I think this guy is onto something. And yeah I don’t know if I can trust my worldview anymore.
Like how I went to the desert, I went to the ocean because it reflected my subconscious. Rain fell steadily and strong winds propelled massive waves into the cliff-sides. I stood on the edge when a blast of wind pushed me back a step or two. I had never seen an aquamarine ocean before. There was a haunting beauty to the place; it was the same feeling as I went into the desert. I couldn’t have picked a worse time to come here. But I suppose that affords a view of a place most people don’t get to see (not sure that makes sense). The truth is I am turbulent lately. I see who I was and I see who I am and I see a little of who I can be.
A week ago, Khari and I walked the hillsides surrounding Alhambra. He had told me an interesting story: A man goes to a spiritual healer because he feels lost. The spiritual healer tasked him with going into the wilderness and observing the various birds. He agrees. Out there he took note of a lone hawk swooping down at prey. There was a flock of ducks flying east. He goes on until he stumbles across two swans bathing by one another. There were eventually too many birds to account for. He returns, not feeling any better. I don’t get it, he says to the healer. To which, the healer says: The birds are like people except they know their roles in life. In your life it’s up to you figure out what kind of bird you are, and then you’ll know your place and purpose. Are you one that sticks to a flock? Are you a lone hunter? Or are you meant to find one other bird?
I had thought I was one of those monogamous birds that sticks with their partner for the rest of their life. But maybe I’m meant to just do my own thing… I always thought it was because I have a lot of love in me, I can provide a lot of love to someone else. But when you have a lot of love, you have a lot of hate haha. Maybe I meant to love a lot of people. Different friends, family, a partner, strangers, and so on, and then distribute some hate throughout them! No, that sounds miserable. Sometimes I want to mitigate my interaction with the world for the fear I’ll simply ruin another person’s life. The idea of hurting another girl horrifies me. I’m terrified of that first argument, of losing control…
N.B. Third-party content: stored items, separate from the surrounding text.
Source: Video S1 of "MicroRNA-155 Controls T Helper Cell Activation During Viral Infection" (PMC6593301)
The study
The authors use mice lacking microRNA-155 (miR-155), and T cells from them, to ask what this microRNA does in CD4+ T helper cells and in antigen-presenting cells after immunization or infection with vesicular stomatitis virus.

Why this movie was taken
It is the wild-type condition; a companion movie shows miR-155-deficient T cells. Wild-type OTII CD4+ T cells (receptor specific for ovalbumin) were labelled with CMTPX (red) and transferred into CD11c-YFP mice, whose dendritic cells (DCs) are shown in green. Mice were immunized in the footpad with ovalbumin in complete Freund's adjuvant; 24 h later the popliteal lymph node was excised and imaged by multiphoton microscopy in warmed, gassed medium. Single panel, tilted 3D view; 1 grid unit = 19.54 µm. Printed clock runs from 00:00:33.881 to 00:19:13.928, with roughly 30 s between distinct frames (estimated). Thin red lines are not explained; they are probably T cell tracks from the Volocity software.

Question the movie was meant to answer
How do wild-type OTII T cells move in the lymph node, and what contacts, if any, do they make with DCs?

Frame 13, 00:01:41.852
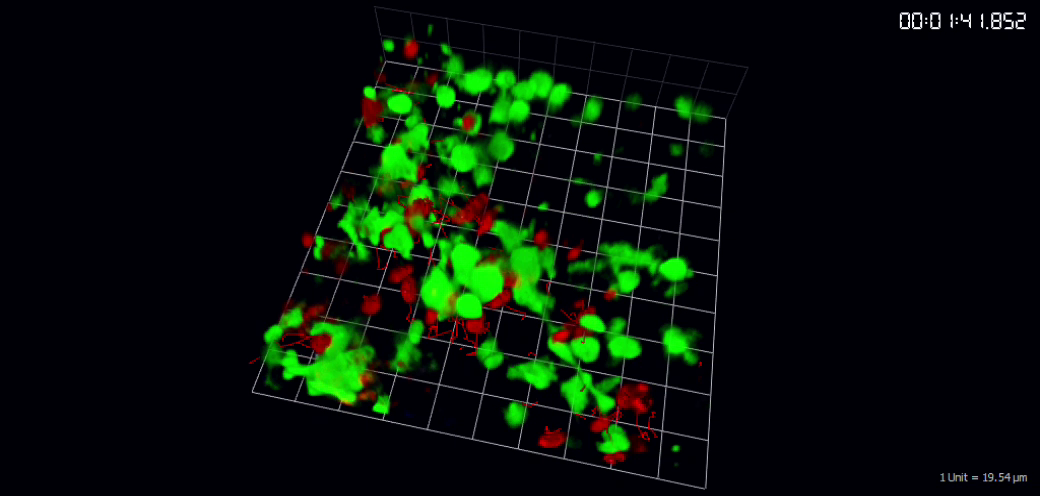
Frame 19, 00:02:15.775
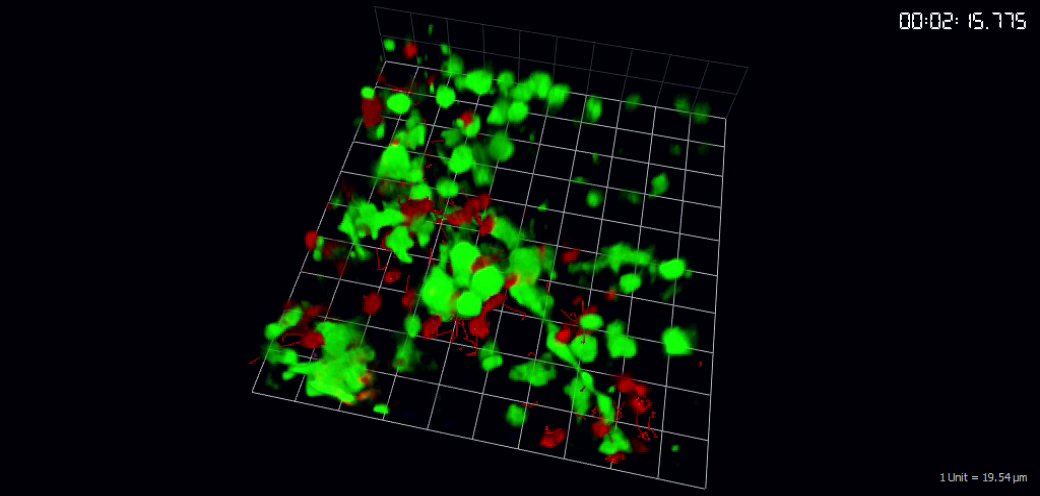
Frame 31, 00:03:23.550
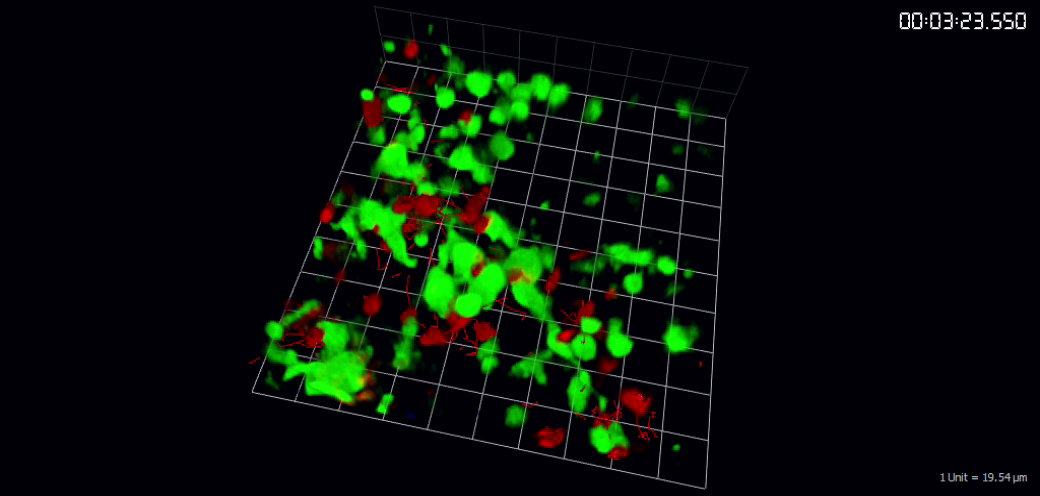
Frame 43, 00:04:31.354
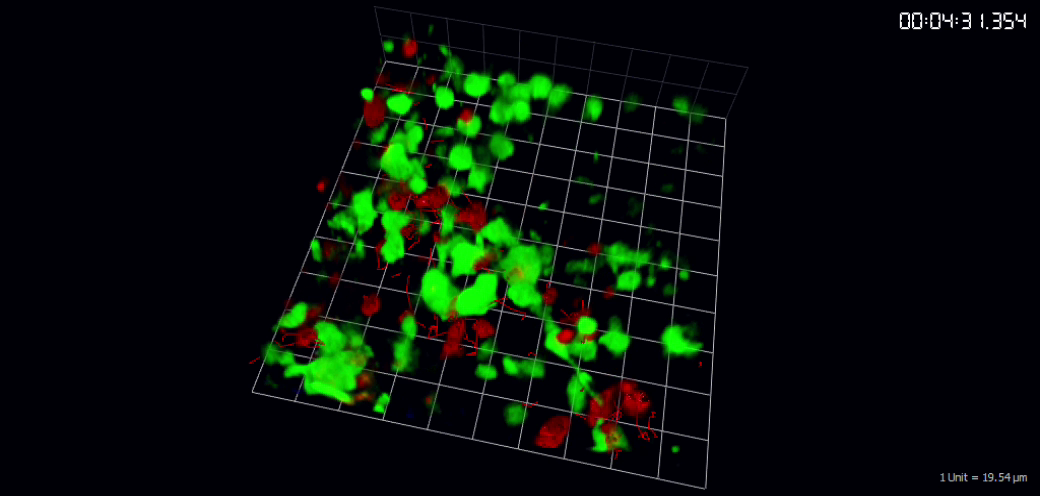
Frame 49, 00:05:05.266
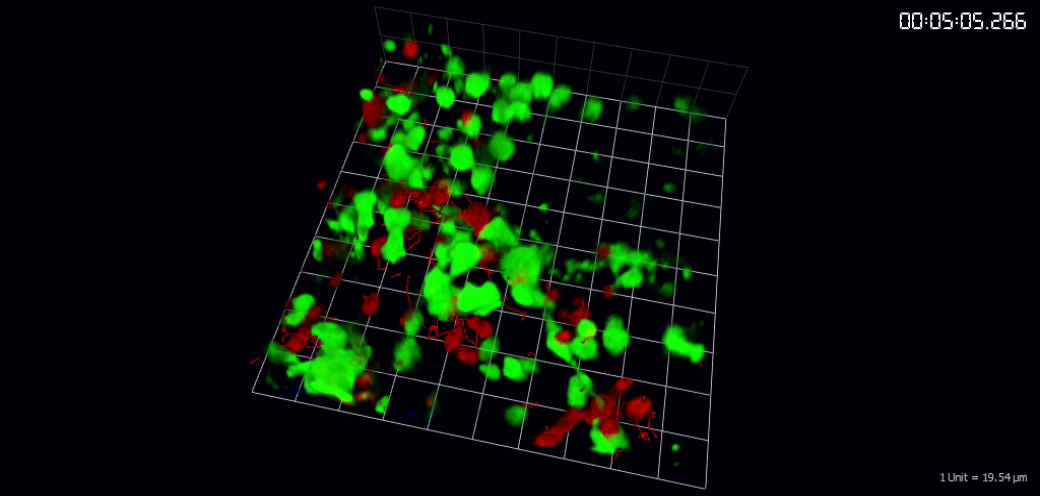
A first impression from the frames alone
A small CMTPX-positive focus stays on or in one DC for many minutes. Frames: from about 01:07 a small patch of mixed CMTPX and YFP sits low on this DC. From 06:13 to 08:28 it is a compact spot much smaller than the T cells, beside a notch in the DC. It stays at about the same place as the DC changes shape and as the neighbouring cluster joins and leaves it. A faint mixed patch is still there up to 13:00, and it fades by 13:34. The notes mention this overlap only at its end. Established: DCs can take up cell debris, and T cells and antigen-presenting cells can exchange membrane. Inference: it could be a T cell fragment, a T cell tip set into a DC pocket, captured T cell membrane, or part of a T cell lying behind the DC. Small size and stable position on a deforming DC make chance overlap less comfortable as the only explanation.

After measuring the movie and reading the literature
Red spot is probably a half-hidden T cell
A small red spot that seems to sit on one dendritic cell for about nine minutes is more likely the visible part of one or two ordinary T cells resting against or between dendritic cells than a fragment the dendritic cell has taken up, but the movie cannot settle it.

The test that would decide this cannot be run: the movie is a rendered, tilted view without optical sections, so whether the red lies inside, between or behind dendritic cells (DCs) is not seen. What follows concerns one spot on one DC.

The spot is real. From 04:31 to 13:34 its peak, where detectable, stays within about 16 x 10 pixels, and it is well above the red that DCs show by themselves in 13 of 18 volumes.

Is it a fragment? Its history argues against it. From 01:41 to 03:23 a T-cell-bright red body sits at this DC edge. It can be followed into the spot in 13 of 13 steps of 7.6 pixels or less up to frame 91, and as it goes its uncovered part shrinks: from 36% of the bright area over almost no green at frame 19 to none by frame 37. In frames 67-85 some red is seen in a green-poor cleft between the upper DC body and the lower lobe. Peak brightness reaches that of a free T cell in 9 of 18 volumes.

Several measurements do not help or go against this. In 9 of 18 volumes the spot is dimmer, and in 12 of 18 smaller, than the free T cell used for comparison. Free red objects vary so widely (quartiles 138-387 pixels, 198 objects) that size cannot prove a whole cell. Red falls as green rises (rho -0.78), but 3 of 20 control boxes did the same. Red that I first took to lie beyond the DC edge at frame 79 is in the cleft itself, so that point is withdrawn. Two peaks at times suggest two T cells. The signal nearly vanishes around 11:18-11:52, so the last episode may be another cell.

Stillness is not special: a T cell in the open is about as steady. The paper plots red/green overlaps up to about 20 min, never mentions fragments, engulfment or uptake, and PMC6682365 reports OT-II conjugates of at least 20 min with antigen-loaded DCs in this node. The mutant movie shows no similar embedded object but has far fewer red cells.

I judge one or two T cells resting at, and partly covered by, DCs most likely (75%, inference). Enclosure (10%) or a fragment or remnant (8%) remain possible. Under the preferred reading nothing is new; rendered overlap can make a T cell look like a piece of one.

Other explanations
Whole T cell in a DC pocket, or engulfed: about 10%. For: green on most sides. Against: green-poor red in the cleft in frames 67-85. Not separable without sections.
T cell fragment or captured membrane: about 8%. For: small bright spot, dim in half the volumes. Against: it starts as a T-cell-bright, T-cell-sized body at that edge. A remnant left behind after a T cell moved off is not excluded.
Unrelated T cells passing in turn (mainly frames 97-139): about 5% for the whole event, more likely for the late part alone.
Autofluorescence or bleed-through: about 2%. Against: DC red is 15-28, focus peak 83 or more in 13 of 18. A dimmer fixed dot in another DC (434,289; R about 25-85, 0-92 px) fits debris or autofluorescence better, and shows that the footprint measure does report small objects as small.

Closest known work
Nearest: PMC6682365 (passages opened): OT-II T cells form conjugates lasting at least 20 min with OVA-peptide-loaded DCs in popliteal lymph node; nearly all OT-II contacts with loaded DCs exceed 5 min. Same: long OT-II-DC contacts in this node. Differs: transferred BMDCs, intravital, not CD11c-YFP with CFA/OVA. What is left as new: nothing under the preferred reading.
PMC6593301 (source, passages and Figure 4 opened): plots overlaps of this length.
PMC5501581 (passages opened): CD8 T cells take DC membrane; opposite direction.
PMC7057271 (abstract opening only): hepatocytes engulf live CD4 T cells; other host cell.
PMC8231098 (abstract opening only): review listing DCs among cells that perform trogocytosis.

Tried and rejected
First crop aimed at the wrong DC. Wide-window peak search jumped to neighbours or track lines; replaced by a seeded tracker. Claim of red beyond the DC edge at frame 79 withdrawn after a check. Testing whether that outer red joins the focus or the neighbouring T cell: joined to the focus in 5 of 5 volumes and never to the neighbour, but a smooth slope makes this nearly automatic. Red/green anticorrelation not specific (3 of 20 control boxes). Focus against DC right edge r = -0.36, weak because the edge barely moves. S2 blob count not a matched control. Searches for DC uptake of T cell pieces gave no direct match.

One cannot be non-participatory in life; one should live their life to the fullest extent, and that means going through the fears… I think I fear my masculinity. I need to confront it. It’s strange I picked up the book Amateur randomly from a book drive –something drew me to it. And it’s exactly about confronting masculinity except from a trans-man’s perspective as he enters the world of boxing. Very interesting stuff.
I fell asleep after seeing old friends. Sacramento felt like a place for people who prefer to be in flocks. It was nice to experience that, but I don’t think that’s who I am?